In my last post, I showed you how you can make a very simplistic computer algebra system which can expand trigonometric expressions (but is trivially expandable to support whichever expressions you like.) It’s probably worth reading that before reading this post, because otherwise it might not make a lot of sense.

The thing was, there were some pretty severe limitations to what it could do. I’ll address one of these in this post and show you how you could ammend that.

# Match-variable Consistency

Suppose you have the transformation rule,

\[ sin^2(x) + cos^2(x) \rightarrow 1 \]

and you enter this into the program and tell it to expand the expression

\[ sin^2(\pi) + cos^2(\pi) \]

You would expect that it is “expanded” into \(1\), and indeed that is what happens. But, what if you ask it to expand this?

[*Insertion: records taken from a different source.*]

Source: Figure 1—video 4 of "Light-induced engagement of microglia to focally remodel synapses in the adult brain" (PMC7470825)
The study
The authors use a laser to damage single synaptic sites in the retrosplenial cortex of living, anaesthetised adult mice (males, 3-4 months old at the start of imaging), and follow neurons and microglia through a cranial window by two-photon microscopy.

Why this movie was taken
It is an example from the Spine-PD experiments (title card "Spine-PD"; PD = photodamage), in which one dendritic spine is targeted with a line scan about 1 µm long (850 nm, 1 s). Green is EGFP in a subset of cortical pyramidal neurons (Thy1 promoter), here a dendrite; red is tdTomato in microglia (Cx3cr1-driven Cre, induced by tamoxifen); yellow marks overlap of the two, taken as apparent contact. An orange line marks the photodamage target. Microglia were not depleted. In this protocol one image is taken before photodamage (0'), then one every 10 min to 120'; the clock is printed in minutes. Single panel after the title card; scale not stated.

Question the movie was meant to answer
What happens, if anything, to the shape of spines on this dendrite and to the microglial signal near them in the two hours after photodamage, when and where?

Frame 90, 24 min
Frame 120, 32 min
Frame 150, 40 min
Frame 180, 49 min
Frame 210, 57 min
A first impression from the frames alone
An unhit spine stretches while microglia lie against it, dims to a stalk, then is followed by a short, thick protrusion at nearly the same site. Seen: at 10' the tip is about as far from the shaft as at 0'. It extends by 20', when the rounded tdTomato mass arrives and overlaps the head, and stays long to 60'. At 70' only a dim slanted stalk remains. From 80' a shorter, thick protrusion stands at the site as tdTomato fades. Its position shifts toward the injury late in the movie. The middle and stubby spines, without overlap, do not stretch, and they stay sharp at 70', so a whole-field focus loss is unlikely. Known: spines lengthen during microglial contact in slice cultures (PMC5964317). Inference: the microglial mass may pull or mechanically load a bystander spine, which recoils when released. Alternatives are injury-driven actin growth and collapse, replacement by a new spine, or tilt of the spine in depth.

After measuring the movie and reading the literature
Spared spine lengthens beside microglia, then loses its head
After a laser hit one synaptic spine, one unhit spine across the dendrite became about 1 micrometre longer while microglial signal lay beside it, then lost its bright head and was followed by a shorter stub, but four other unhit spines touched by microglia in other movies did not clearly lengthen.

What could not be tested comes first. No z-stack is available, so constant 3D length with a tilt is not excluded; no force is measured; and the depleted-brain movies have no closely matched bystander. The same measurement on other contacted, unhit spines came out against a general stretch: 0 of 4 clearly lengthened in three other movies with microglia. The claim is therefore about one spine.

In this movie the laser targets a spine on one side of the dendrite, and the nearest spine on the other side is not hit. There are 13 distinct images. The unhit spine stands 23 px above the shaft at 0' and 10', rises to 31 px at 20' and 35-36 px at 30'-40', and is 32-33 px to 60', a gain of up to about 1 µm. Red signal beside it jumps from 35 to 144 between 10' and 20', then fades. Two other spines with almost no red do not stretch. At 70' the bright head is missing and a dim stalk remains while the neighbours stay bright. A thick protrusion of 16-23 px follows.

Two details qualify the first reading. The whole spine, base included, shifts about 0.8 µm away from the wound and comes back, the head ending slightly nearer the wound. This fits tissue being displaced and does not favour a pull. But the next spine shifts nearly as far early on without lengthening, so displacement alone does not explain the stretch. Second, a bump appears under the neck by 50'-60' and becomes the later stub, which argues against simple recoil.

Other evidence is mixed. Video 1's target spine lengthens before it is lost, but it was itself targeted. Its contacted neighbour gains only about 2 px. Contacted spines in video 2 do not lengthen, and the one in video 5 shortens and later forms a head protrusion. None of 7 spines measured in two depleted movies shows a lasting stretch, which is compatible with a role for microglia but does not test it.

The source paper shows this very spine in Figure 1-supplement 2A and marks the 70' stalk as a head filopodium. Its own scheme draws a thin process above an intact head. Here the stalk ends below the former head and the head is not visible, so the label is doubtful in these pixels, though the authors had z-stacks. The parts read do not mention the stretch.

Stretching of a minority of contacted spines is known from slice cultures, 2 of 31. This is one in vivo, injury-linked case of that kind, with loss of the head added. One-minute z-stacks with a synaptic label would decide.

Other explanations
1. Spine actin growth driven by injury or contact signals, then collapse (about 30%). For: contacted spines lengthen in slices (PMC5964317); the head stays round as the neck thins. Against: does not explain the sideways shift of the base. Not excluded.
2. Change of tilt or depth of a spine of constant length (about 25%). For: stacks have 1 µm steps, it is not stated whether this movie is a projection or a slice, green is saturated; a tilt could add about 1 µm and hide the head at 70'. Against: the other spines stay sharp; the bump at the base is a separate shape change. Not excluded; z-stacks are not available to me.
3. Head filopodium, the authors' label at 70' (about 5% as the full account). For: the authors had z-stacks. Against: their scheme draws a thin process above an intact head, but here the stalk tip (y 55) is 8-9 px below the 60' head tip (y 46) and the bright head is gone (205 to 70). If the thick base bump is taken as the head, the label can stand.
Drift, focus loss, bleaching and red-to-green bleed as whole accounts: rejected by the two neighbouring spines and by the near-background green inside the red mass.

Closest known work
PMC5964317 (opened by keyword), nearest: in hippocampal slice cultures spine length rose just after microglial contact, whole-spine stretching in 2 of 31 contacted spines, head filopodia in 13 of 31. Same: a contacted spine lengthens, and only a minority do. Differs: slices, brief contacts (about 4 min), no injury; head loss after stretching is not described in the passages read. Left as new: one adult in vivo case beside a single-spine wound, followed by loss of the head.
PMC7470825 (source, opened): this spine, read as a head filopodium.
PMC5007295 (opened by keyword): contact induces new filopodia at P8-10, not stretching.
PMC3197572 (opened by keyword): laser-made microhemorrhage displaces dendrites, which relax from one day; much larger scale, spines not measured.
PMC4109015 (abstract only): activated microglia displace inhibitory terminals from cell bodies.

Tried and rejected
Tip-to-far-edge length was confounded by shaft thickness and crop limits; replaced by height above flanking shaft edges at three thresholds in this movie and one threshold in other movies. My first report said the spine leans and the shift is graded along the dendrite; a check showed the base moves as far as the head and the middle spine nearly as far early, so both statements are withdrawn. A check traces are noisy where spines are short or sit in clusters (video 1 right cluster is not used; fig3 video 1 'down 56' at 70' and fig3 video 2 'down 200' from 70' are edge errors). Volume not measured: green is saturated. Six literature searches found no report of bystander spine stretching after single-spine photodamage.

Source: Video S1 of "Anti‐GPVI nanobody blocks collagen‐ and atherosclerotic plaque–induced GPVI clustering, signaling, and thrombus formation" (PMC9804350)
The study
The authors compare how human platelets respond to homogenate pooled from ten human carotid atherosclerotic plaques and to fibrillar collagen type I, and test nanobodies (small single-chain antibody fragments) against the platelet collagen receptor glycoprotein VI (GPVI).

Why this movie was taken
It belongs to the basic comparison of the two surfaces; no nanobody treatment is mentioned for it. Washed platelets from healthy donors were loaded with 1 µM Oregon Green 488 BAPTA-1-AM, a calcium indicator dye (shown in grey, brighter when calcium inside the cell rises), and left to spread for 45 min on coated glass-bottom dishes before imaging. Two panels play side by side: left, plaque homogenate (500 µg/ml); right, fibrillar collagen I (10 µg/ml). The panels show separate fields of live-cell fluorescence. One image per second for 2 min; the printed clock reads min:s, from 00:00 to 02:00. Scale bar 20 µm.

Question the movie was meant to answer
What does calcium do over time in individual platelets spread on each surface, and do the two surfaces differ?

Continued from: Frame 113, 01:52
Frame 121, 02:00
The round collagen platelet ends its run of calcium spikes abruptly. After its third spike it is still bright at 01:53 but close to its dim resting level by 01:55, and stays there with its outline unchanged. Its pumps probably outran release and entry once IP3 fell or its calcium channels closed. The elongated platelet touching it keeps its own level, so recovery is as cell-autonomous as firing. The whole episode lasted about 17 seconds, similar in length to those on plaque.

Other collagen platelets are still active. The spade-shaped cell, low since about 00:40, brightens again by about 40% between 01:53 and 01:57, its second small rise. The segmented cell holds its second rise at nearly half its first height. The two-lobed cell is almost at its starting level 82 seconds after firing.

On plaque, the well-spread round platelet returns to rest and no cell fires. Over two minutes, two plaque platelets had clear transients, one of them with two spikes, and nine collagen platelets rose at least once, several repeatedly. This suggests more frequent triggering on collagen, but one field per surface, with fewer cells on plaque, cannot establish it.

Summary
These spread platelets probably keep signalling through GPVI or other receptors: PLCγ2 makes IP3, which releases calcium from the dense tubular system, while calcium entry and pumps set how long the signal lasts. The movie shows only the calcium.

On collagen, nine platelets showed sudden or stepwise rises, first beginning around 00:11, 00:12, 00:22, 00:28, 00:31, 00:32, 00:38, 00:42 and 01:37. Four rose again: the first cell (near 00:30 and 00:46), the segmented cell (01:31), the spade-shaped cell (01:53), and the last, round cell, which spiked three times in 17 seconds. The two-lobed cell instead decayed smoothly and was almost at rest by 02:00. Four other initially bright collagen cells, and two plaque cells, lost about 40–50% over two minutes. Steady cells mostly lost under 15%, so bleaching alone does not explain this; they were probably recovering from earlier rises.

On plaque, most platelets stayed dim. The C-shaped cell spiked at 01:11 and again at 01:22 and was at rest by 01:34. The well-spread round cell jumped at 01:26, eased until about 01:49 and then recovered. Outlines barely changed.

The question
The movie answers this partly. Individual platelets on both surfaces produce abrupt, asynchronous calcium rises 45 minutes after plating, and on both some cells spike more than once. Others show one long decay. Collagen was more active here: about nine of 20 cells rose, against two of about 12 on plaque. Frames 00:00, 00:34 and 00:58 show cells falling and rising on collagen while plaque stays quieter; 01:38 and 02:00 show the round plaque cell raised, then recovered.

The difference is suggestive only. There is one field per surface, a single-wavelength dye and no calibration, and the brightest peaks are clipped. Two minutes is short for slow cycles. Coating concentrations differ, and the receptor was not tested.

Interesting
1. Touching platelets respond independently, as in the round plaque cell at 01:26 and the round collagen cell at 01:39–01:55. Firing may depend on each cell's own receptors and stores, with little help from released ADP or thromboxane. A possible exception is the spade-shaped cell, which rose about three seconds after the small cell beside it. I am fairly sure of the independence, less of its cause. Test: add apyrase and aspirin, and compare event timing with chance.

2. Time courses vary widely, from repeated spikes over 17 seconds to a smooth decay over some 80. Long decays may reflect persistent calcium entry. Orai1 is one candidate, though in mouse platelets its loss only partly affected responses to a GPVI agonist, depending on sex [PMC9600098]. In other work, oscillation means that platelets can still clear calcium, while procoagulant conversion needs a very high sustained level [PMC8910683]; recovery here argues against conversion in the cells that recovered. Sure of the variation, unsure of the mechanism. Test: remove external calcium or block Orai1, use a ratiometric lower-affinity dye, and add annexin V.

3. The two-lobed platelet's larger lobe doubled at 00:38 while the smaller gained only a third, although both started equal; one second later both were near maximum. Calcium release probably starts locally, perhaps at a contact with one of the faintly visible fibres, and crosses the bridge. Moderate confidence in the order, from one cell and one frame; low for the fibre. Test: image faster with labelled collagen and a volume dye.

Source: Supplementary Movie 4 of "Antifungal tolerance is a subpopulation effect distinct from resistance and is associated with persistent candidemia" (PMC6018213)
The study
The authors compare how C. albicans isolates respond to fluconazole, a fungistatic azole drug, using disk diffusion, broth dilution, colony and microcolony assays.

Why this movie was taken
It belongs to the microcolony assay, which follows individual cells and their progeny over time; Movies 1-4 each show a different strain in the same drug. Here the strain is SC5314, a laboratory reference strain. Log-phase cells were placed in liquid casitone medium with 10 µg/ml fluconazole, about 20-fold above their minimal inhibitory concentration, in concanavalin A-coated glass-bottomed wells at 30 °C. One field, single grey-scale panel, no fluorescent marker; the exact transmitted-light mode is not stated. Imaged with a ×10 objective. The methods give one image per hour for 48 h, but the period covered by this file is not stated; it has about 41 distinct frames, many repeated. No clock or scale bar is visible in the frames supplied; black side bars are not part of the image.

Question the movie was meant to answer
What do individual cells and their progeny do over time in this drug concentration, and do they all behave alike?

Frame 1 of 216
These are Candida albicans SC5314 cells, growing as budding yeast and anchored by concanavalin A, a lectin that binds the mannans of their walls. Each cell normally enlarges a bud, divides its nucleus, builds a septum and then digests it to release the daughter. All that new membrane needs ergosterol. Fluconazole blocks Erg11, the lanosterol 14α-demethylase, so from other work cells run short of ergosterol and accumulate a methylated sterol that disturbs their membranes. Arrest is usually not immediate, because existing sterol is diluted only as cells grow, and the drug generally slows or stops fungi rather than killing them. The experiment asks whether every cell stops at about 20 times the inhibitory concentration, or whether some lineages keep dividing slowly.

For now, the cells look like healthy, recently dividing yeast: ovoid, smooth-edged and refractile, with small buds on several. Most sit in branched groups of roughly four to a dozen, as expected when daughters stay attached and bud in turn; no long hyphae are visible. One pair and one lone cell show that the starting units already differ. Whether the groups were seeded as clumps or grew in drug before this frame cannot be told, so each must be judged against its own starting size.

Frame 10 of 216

\[ sin^2(\pi) + cos^2(2\pi) \]

This clearly shouldn’t match (because \(\pi \neq 2\pi\)), but in its current state, the program will happily tell you that it too is equal to \(1\). The reason for this becomes obvious when you take a look at the current definition of `match`

, which if you recall is the function which is in charge of taking a pattern (the left-hand-side of a rule) and checking if it matches another expression, while simultaneously returning an associative list of the matched “holes” and their corresponding values.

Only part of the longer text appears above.